天海
てんかい
(1536―1643)
江戸前期の天台宗の僧。慈眼(じげん)大師と号する。陸奥(むつ)国(福島県)会津高田(会津美里(あいづみさと)町)に生まれる。姓は蘆名(あしな)氏。生年には各説があるが、辻善之助(つじぜんのすけ)は『日本仏教史』で、日光東照宮薬師堂法華(ほっけ)万部供養の記録(『孝亮宿禰日次記』)の、1632年(寛永9)97歳説をよりどころとしており、1536年(天文5)説が有力。天海は会津高田稲荷堂(いなりどう)別当(べっとう)の舜海(しゅんかい)に師事し、のち関東から比叡山(ひえいざん)へ遊学して天台宗の教義を修めた。
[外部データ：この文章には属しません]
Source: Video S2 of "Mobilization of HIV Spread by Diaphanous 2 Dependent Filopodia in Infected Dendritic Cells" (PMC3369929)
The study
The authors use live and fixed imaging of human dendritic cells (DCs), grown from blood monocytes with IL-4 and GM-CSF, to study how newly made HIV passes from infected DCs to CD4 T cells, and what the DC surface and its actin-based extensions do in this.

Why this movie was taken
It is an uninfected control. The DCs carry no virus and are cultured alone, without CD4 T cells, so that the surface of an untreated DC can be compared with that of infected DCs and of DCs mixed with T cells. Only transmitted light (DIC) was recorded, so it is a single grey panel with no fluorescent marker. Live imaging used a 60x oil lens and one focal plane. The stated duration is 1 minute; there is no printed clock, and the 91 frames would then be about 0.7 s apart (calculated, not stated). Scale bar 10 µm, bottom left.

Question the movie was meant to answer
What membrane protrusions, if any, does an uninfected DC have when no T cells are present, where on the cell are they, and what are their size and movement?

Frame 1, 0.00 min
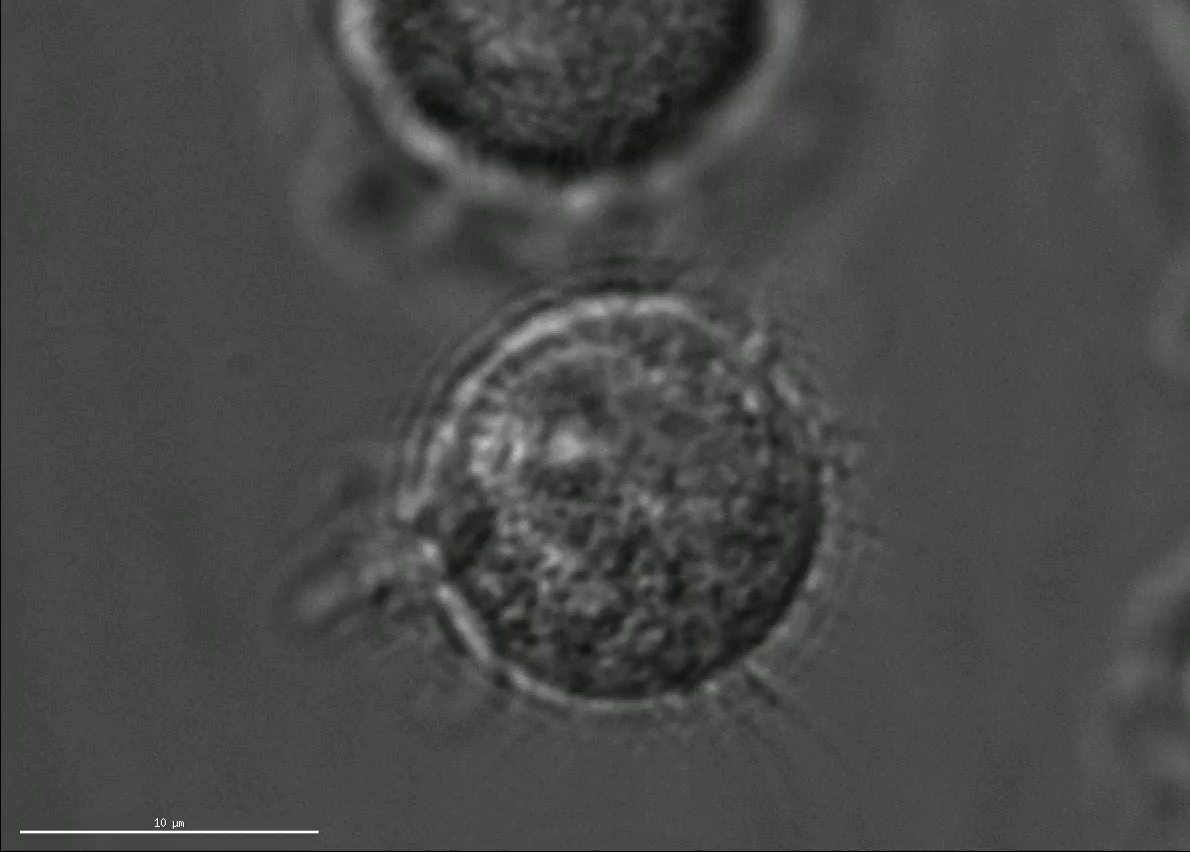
This is an immature-type dendritic cell, grown from a blood monocyte, whose work is to sample its surroundings and present antigen to T cells. Its surface is shaped by cortical actin. In DCs generally, Arp2/3-branched networks push out sheet-like veils and ruffles, while formin-bundled filaments support thin filopodia. Both turn over in seconds to minutes, so a one-minute recording can catch them moving. With neither virus nor T cells present, the movie asks what this machinery does by itself, as the baseline for infected DCs and for DCs meeting T cells.

The central cell is rounded, about 14 µm across, and its cytoplasm is packed with granules, probably vesicles and other organelles, so it is neither spread nor obviously polarised. Its membrane is not bare. Fine, hair-like projections, a few micrometres long at most, radiate from the lower and right-hand margins, and are most likely filopodia. On the opposite flank a broader projection reaches roughly 4–5 µm outward and looks more like a folded veil or a cluster of processes. It lies partly out of focus, so its shape and full length are uncertain. Elsewhere the edge looks smoother, though one focal plane would miss protrusions above or below. Movement cannot be judged yet.

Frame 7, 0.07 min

のち故郷の稲荷堂別当となり、1577年(天正5)上野(こうずけ)国(群馬県)世良田(せらだ)長楽寺において春豪(しゅんごう)から天台密教葉上(ようじょう)流を受け、1582年武蔵(むさし)(埼玉県)川越(かわごえ)喜多院(きたいん)に入寺。1604年(慶長9)下野(しもつけ)国(栃木県)宗光寺に移る。1607年比叡山東塔南光坊住持となり、天台密教法曼(ほうまん)流を伝え、宮中講師、広学竪義探題(りゅうぎたんだい)などを歴任。1612年ごろ徳川家康(とくがわいえやす)と交わりをもち、駿府(すんぷ)(静岡市)に随従して、論議・法要などを営んだ。大坂夏の陣で勝った家康に天台の法門を伝え、山王一実神道(さんのういちじつしんとう)を伝え、それによって家康没後、東照大権現(だいごんげん)の神号を呈し、日光山に奉安したといわれる。2代将軍徳川秀忠(ひでただ)を庇護(ひご)し、1622年(元和8)江戸府内上野の地を寄せられ、ここに寛永寺を創した。3代家光(いえみつ)もまた天海に帰依(きえ)したという。天海は弟子公海(1607―1695)と天海版一切経(いっさいきょう)を開板したり、兵火で散逸していた天台宗の典籍を収集整理し天海蔵を組織した。そのほか、もっぱら徳川家のために講経祈祷(きとう)を重ね、また、黒衣宰相と称せられるような政務への影響力もあった。寛永(かんえい)20年10月2日寂。108歳であった。
[木内曉央 2017年9月19日]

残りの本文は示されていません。